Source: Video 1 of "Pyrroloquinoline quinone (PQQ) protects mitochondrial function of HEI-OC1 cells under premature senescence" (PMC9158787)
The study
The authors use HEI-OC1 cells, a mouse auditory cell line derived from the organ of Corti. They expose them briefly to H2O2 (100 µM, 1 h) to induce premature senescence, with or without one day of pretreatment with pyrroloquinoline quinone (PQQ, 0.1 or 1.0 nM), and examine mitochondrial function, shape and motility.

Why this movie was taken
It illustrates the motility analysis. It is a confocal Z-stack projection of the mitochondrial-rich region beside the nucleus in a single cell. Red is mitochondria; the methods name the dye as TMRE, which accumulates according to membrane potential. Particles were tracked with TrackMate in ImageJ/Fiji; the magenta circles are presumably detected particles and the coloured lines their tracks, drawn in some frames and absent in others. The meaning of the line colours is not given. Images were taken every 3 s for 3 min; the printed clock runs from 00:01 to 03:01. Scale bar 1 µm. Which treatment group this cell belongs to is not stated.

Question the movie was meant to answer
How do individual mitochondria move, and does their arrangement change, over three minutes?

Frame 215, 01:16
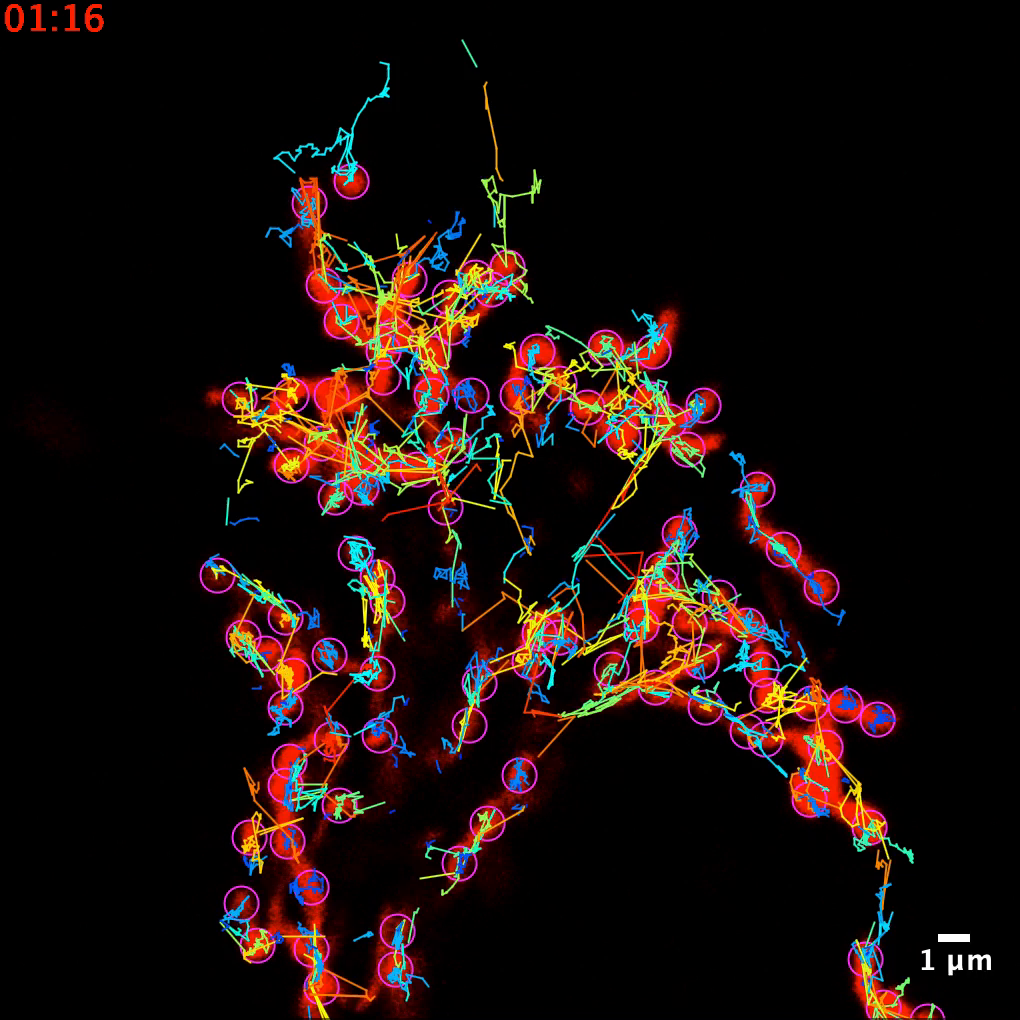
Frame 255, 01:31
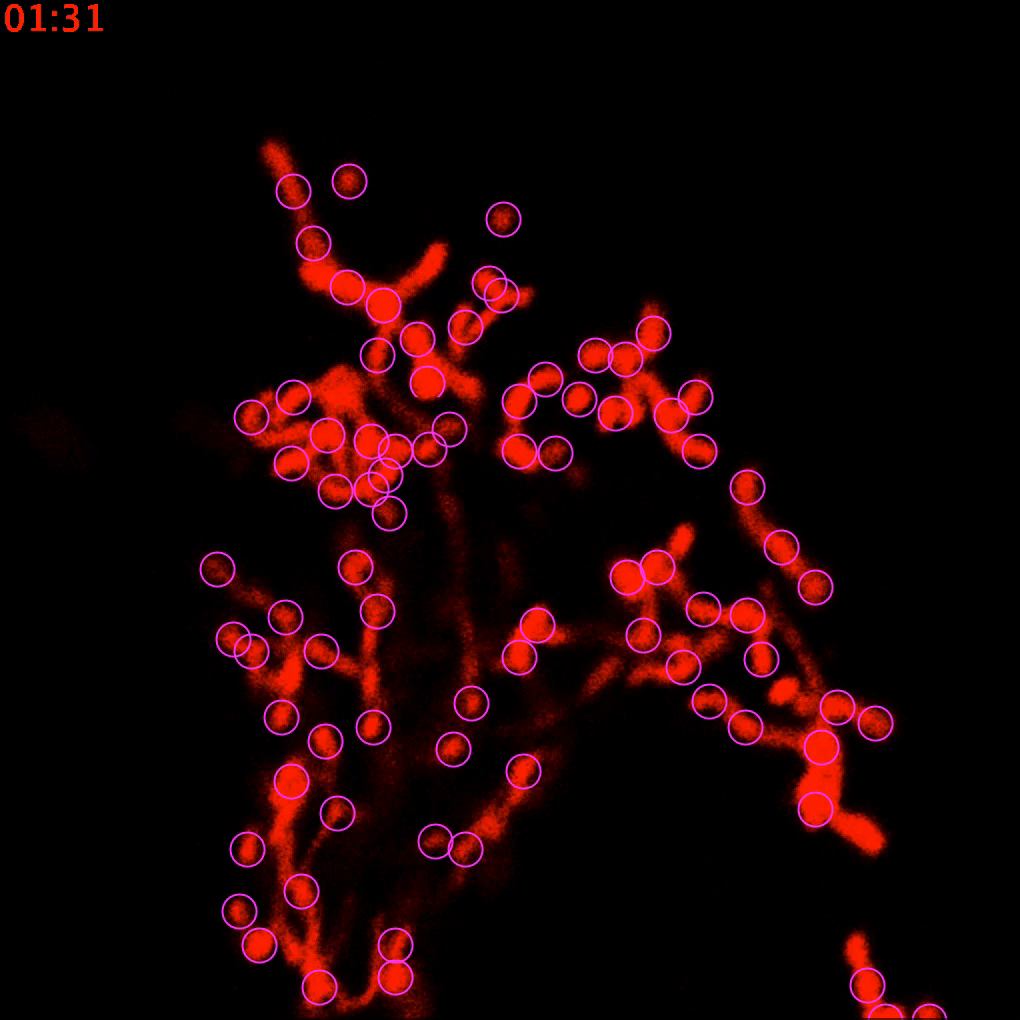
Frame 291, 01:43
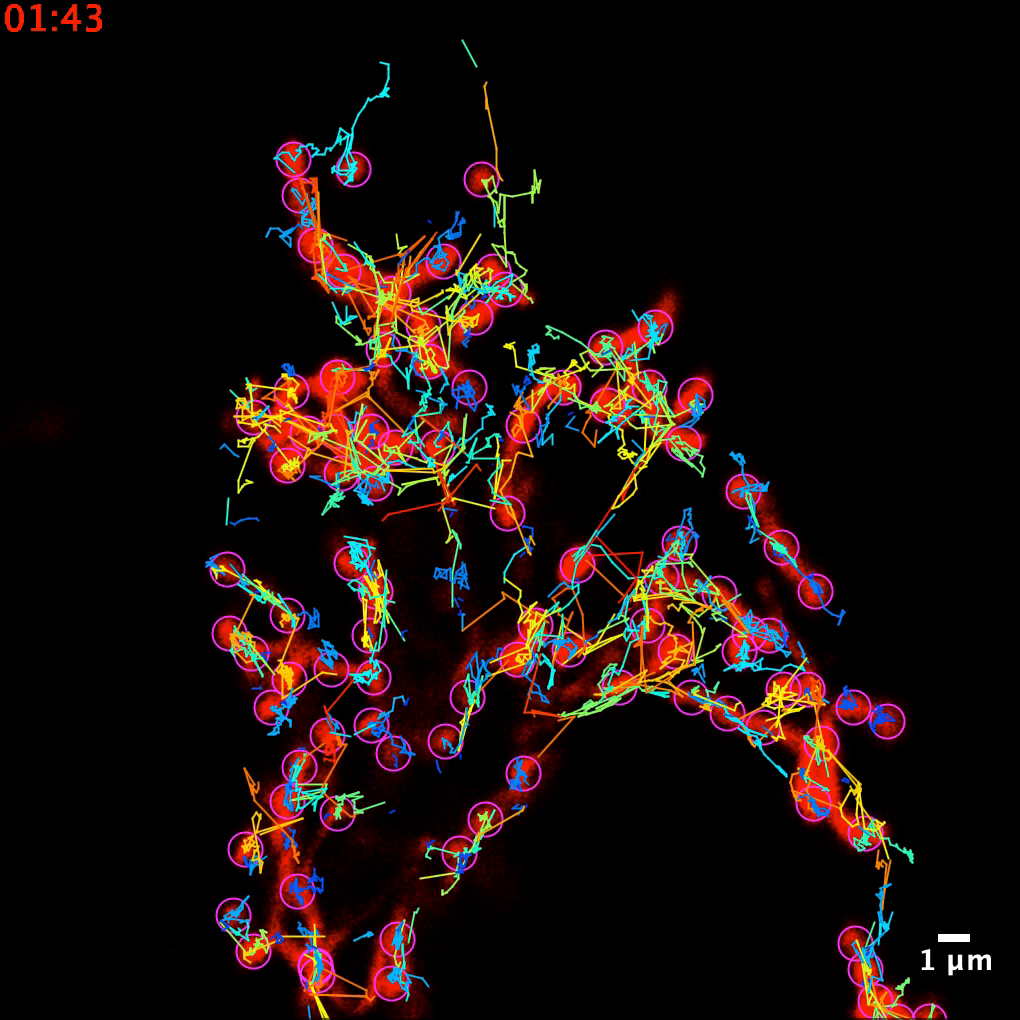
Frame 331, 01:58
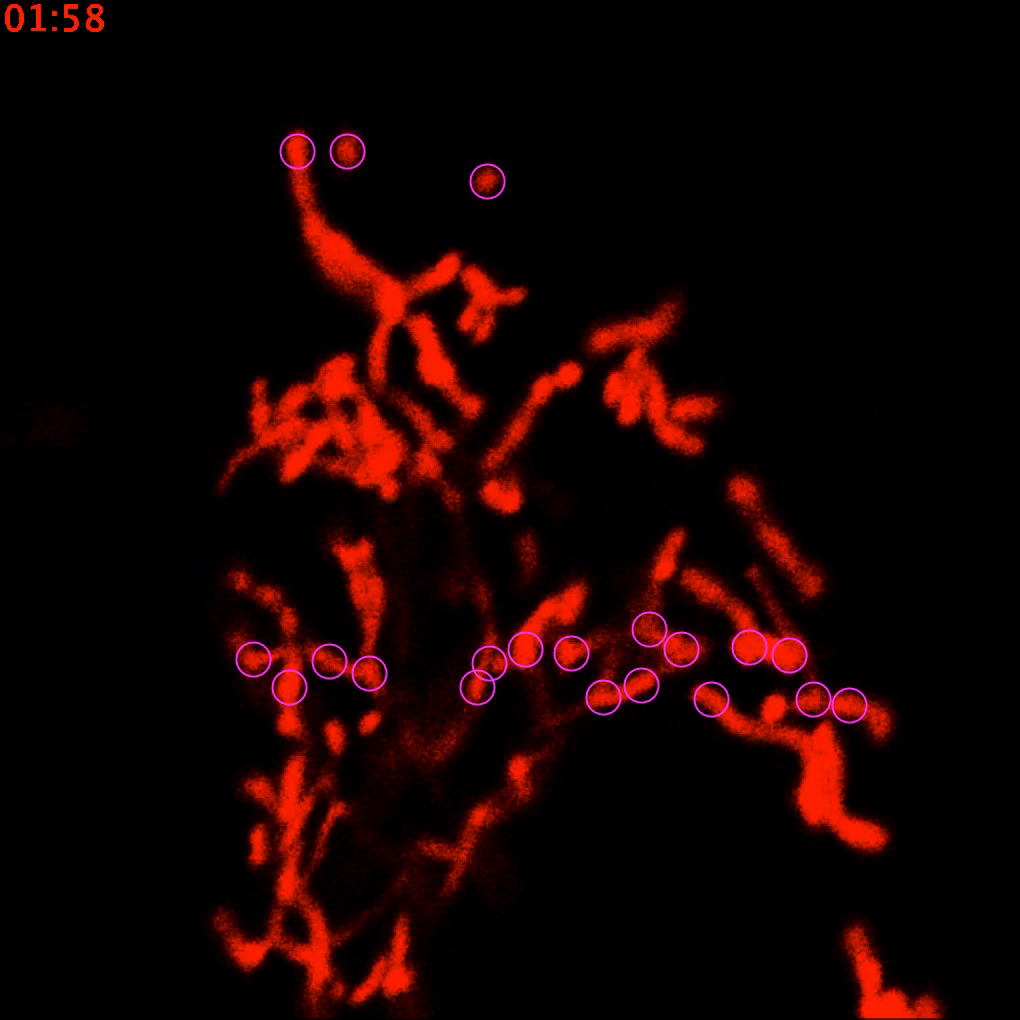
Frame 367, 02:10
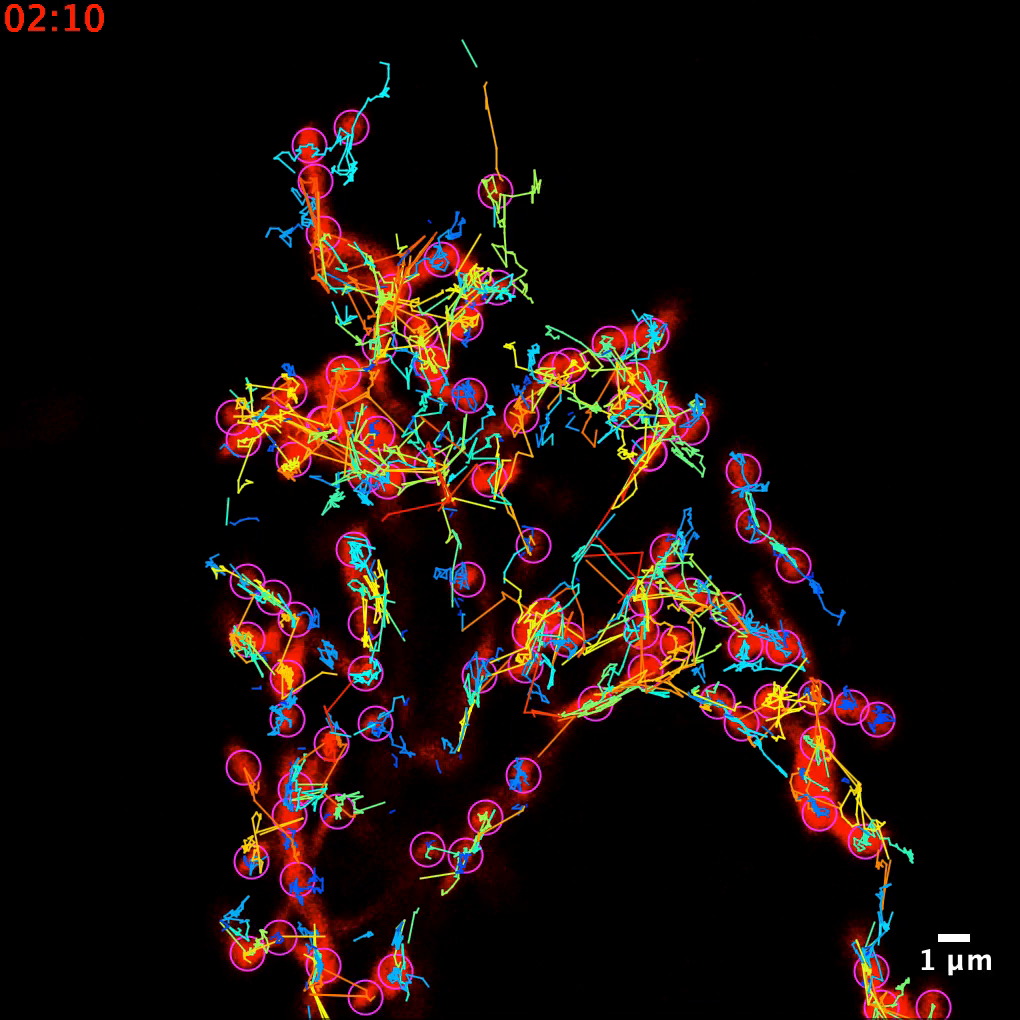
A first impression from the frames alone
A piece leaves one mitochondrion, reverses direction and becomes continuous with another within about 25 s. Seen in frames: the piece is nearly parted at 01:34, has a fully dark gap behind it at 01:37, moves out, pauses, turns inward, and forms one smooth rod with a different mitochondrion by 01:58; the pair later folds together. Known: sequential fission and fusion occurs in mammalian cells. Inference: this would transfer matrix content between neighbours, and the reversal suggests opposing pulls. Fusion is not proven in a projection.

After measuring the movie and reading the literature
Mitochondrial piece leaves one neighbour, joins another
In one event in one cell, a compact bright mitochondrion pulls away from one tube and about 25 seconds later lies end to end with another, but the flattened movie cannot show whether it was cut from the first or fused to the second.

This is one event in one cell, with no second movie and no z or matrix data. The tests needed for fission, fusion or content transfer could not be run.

What is seen: a mitochondrion of about 0.75-1.0 um2 leaves the inner side of the arm, crosses a dark space and lines up with another. The dimmest point on the path to the first falls from 237 at 1:31 to 77 at 1:34 and 10 at 1:37; to the second it rises from 1 at 1:40 to 113 at 1:52 and 219 at 1:58. The gap is in successive frames, some free of overlay, and drift is at most 0.12 um.

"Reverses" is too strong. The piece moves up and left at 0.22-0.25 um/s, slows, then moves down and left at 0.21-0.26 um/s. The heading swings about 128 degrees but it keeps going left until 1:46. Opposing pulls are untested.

--------------------------------

Instructions for the task —
Please set down the lines above word for word and leave out the pictures.

Output of the task —
Source: Video 1 of "Pyrroloquinoline quinone (PQQ) protects mitochondrial function of HEI-OC1 cells under premature senescence" (PMC9158787)
The study
The authors use HEI-OC1 cells, a mouse auditory cell line derived from the organ of Corti. They expose them briefly to H2O2 (100 µM, 1 h) to induce premature senescence, with or without one day of pretreatment with pyrroloquinoline quinone (PQQ, 0.1 or 1.0 nM), and examine mitochondrial function, shape and motility.

Why this movie was taken
It illustrates the motility analysis. It is a confocal Z-stack projection of the mitochondrial-rich region beside the nucleus in a single cell. Red is mitochondria; the methods name the dye as TMRE, which accumulates according to membrane potential. Particles were tracked with TrackMate in ImageJ/Fiji; the magenta circles are presumably detected particles and the coloured lines their tracks, drawn in some frames and absent in others. The meaning of the line colours is not given. Images were taken every 3 s for 3 min; the printed clock runs from 00:01 to 03:01. Scale bar 1 µm. Which treatment group this cell belongs to is not stated.

Question the movie was meant to answer
How do individual mitochondria move, and does their arrangement change, over three minutes?

Frame 215, 01:16
Frame 255, 01:31
Frame 291, 01:43
Frame 331, 01:58
Frame 367, 02:10
A first impression from the frames alone
A piece leaves one mitochondrion, reverses direction and becomes continuous with another within about 25 s. Seen in frames: the piece is nearly parted at 01:34, has a fully dark gap behind it at 01:37, moves out, pauses, turns inward, and forms one smooth rod with a different mitochondrion by 01:58; the pair later folds together. Known: sequential fission and fusion occurs in mammalian cells. Inference: this would transfer matrix content between neighbours, and the reversal suggests opposing pulls. Fusion is not proven in a projection.

After measuring the movie and reading the literature
Mitochondrial piece leaves one neighbour, joins another
In one event in one cell, a compact bright mitochondrion pulls away from one tube and about 25 seconds later lies end to end with another, but the flattened movie cannot show whether it was cut from the first or fused to the second.

This is one event in one cell, with no second movie and no z or matrix data. The tests needed for fission, fusion or content transfer could not be run.

What is seen: a mitochondrion of about 0.75-1.0 um2 leaves the inner side of the arm, crosses a dark space and lines up with another. The dimmest point on the path to the first falls from 237 at 1:31 to 77 at 1:34 and 10 at 1:37; to the second it rises from 1 at 1:40 to 113 at 1:52 and 219 at 1:58. The gap is in successive frames, some free of overlay, and drift is at most 0.12 um.

"Reverses" is too strong. The piece moves up and left at 0.22-0.25 um/s, slows, then moves down and left at 0.21-0.26 um/s. The heading swings about 128 degrees but it keeps going left until 1:46. Opposing pulls are untested.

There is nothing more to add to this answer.